The heat shrink tubing slid over the solder joints on the stereo jack and shrunk. Next the 22 gauge wire is wrapped around the resistor lead and ready for soldering.
After the 47K ohm resistors were soldered onto the tip and ring terminals on the 1/8" stereo jack, the heat shrink tubing was slid over the solder joint and shrunk with a heat gun. Next a 22 gauge wire was wrapped around the leads from the resistors and soldered.
The 22 gauge wire is now soldered onto the resistor leads and ready for more heat shrink tubing.
Heat shrink tubing was slid up the wire to cover the entire exposed resistor lead that the 22 gauge wire was soldered onto. After the heat shrink tubing was shrunk onto the resistor leads, a larger diameter piece of heat shrink was slid over the resistors to cover the small amount of exposed resistor lead where the heat shrink was slid over the solder connections at the stereo jack terminals.
Heat shrink covering the 22 gauge wire solder connections on the resistor leads.Completed stereo jack with 47K ohm resistors and the 22 gauge wire solder connections all covered with heat shrink tubing.

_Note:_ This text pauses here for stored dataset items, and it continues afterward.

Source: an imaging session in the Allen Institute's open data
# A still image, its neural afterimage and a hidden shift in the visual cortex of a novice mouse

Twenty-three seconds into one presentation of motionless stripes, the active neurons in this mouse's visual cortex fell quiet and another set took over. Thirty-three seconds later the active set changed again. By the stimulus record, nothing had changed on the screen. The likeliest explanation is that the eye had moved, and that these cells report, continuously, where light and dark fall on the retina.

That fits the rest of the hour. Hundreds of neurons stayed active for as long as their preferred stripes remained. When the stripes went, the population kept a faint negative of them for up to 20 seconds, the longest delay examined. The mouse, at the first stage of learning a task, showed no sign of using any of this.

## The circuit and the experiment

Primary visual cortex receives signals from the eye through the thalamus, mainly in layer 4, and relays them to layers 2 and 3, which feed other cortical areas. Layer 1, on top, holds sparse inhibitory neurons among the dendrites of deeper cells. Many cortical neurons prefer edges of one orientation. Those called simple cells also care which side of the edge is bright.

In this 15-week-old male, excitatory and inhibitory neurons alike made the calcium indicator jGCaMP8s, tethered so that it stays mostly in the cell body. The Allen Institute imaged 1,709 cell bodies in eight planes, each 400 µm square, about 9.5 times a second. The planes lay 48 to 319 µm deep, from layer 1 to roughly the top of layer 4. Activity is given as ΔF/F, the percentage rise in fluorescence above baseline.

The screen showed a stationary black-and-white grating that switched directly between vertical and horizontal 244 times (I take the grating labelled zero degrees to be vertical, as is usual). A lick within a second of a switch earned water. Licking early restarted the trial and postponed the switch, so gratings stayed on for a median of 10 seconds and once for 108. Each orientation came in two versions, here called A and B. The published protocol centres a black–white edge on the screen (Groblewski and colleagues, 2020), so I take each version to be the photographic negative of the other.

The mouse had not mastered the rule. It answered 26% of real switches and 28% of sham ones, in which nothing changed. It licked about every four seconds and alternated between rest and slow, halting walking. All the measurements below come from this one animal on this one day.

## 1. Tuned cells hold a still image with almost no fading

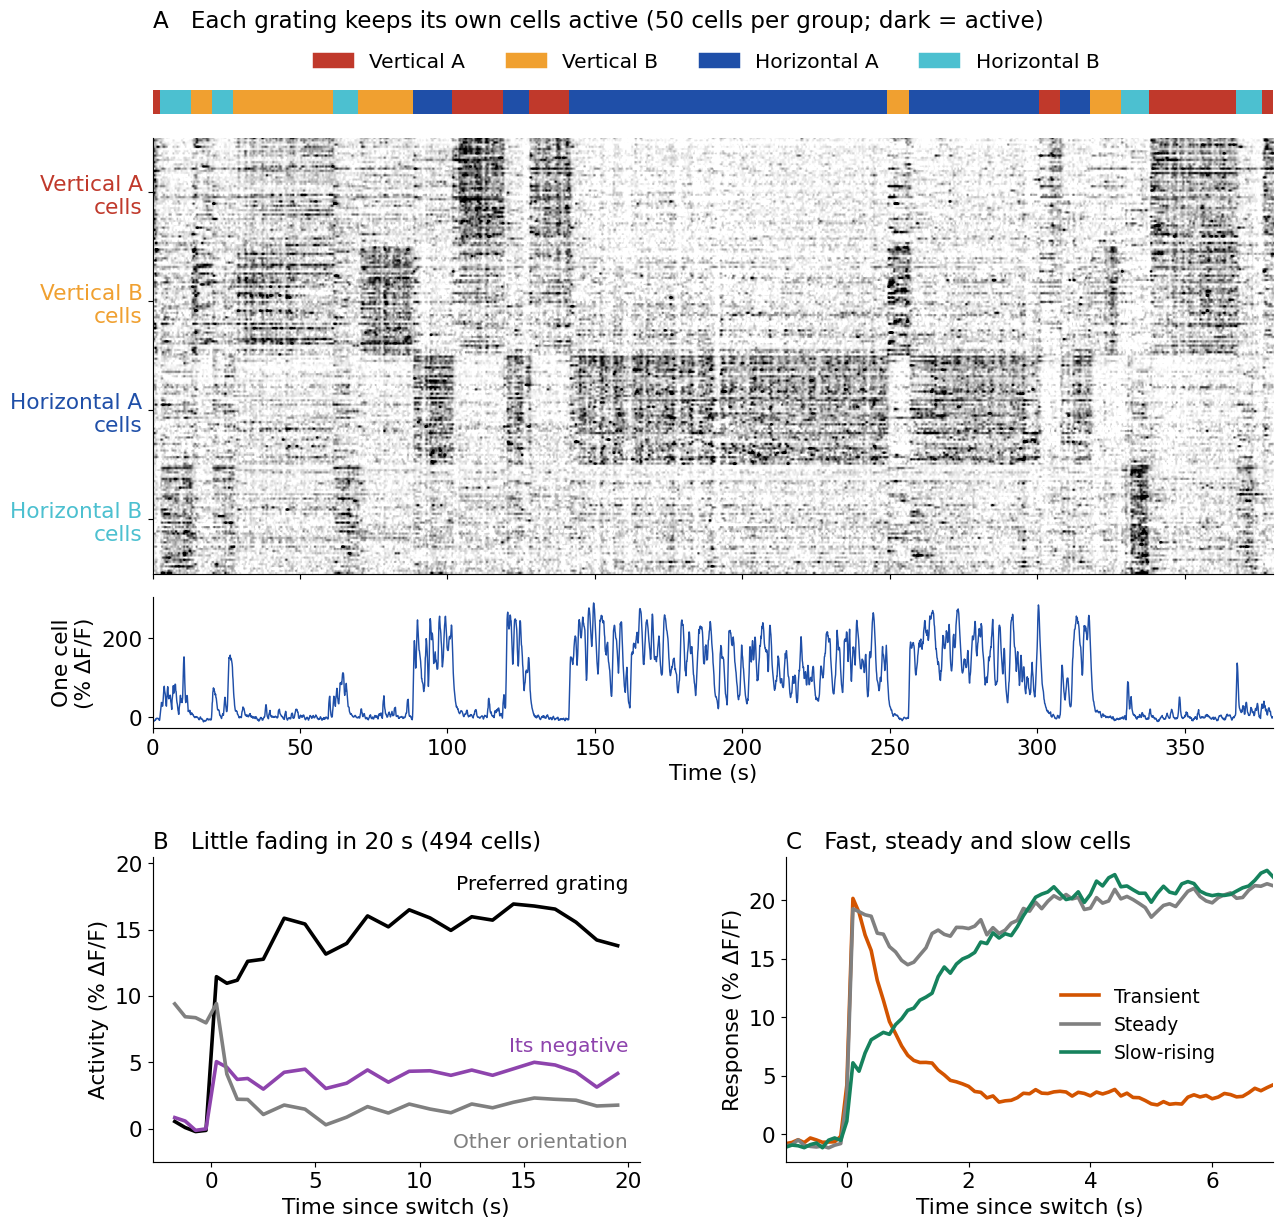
Each of the four gratings had its own group of active cells (panel A). In 28% of all neurons, the grating on the screen explained more than a fifth of the variation in activity 3 to 7 seconds after a switch. No cell reached that level when activity and gratings were misaligned in time.

These cells cared about the position of the stripes as well as their angle. A set of 494 tuned cells, picked for this late activity on short presentations, averaged 14.6% ΔF/F on long presentations of their preferred grating. They gave only 3.8% to its negative and 1.1% to the other orientation (panel B). Cells with opposite preferences were intermingled: neighbours within 50 µm preferred the same version only 52 to 53% of the time.

Their average signal hardly faded. At 16 to 20 seconds, the margin between the preferred grating and the other orientation was 97% of its value at 3 to 7 seconds (95% interval, 88 to 106%). The population identified which of the four gratings was showing on 96% of held-out presentations, and was still right on 18 of the 19 that lasted half a minute. Movement strengthened the signal but was not required. The margin was 14.5 percentage points during walking and 10.2 when the mouse neither stepped nor licked.

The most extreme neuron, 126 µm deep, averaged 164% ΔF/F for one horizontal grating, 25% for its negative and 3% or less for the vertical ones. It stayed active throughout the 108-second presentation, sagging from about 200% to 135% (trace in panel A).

Blog viewers may be asking themselves why just one piece of heat shrink wasn’t used to cover each resistor entirely? It very well may have been OK to do so. However, I though the heat shrink tubing being used was rated at the typical shrink ratio of 2:1 so was not sure if a diameter large enough to slide over the bodies of the resistors would shrink down enough to make a tight connection around the resistor leads. As it turns out, I forgot the DOG Aviation purchasing department had procured some high-grade polyolefin heat shrink that has a shrink ratio of 3:1 … but doing it with three pieces made a nice tight encapsulation of the resistors.
Auxiliary audio out 1/8" stereo jack mounted on the right floor pan.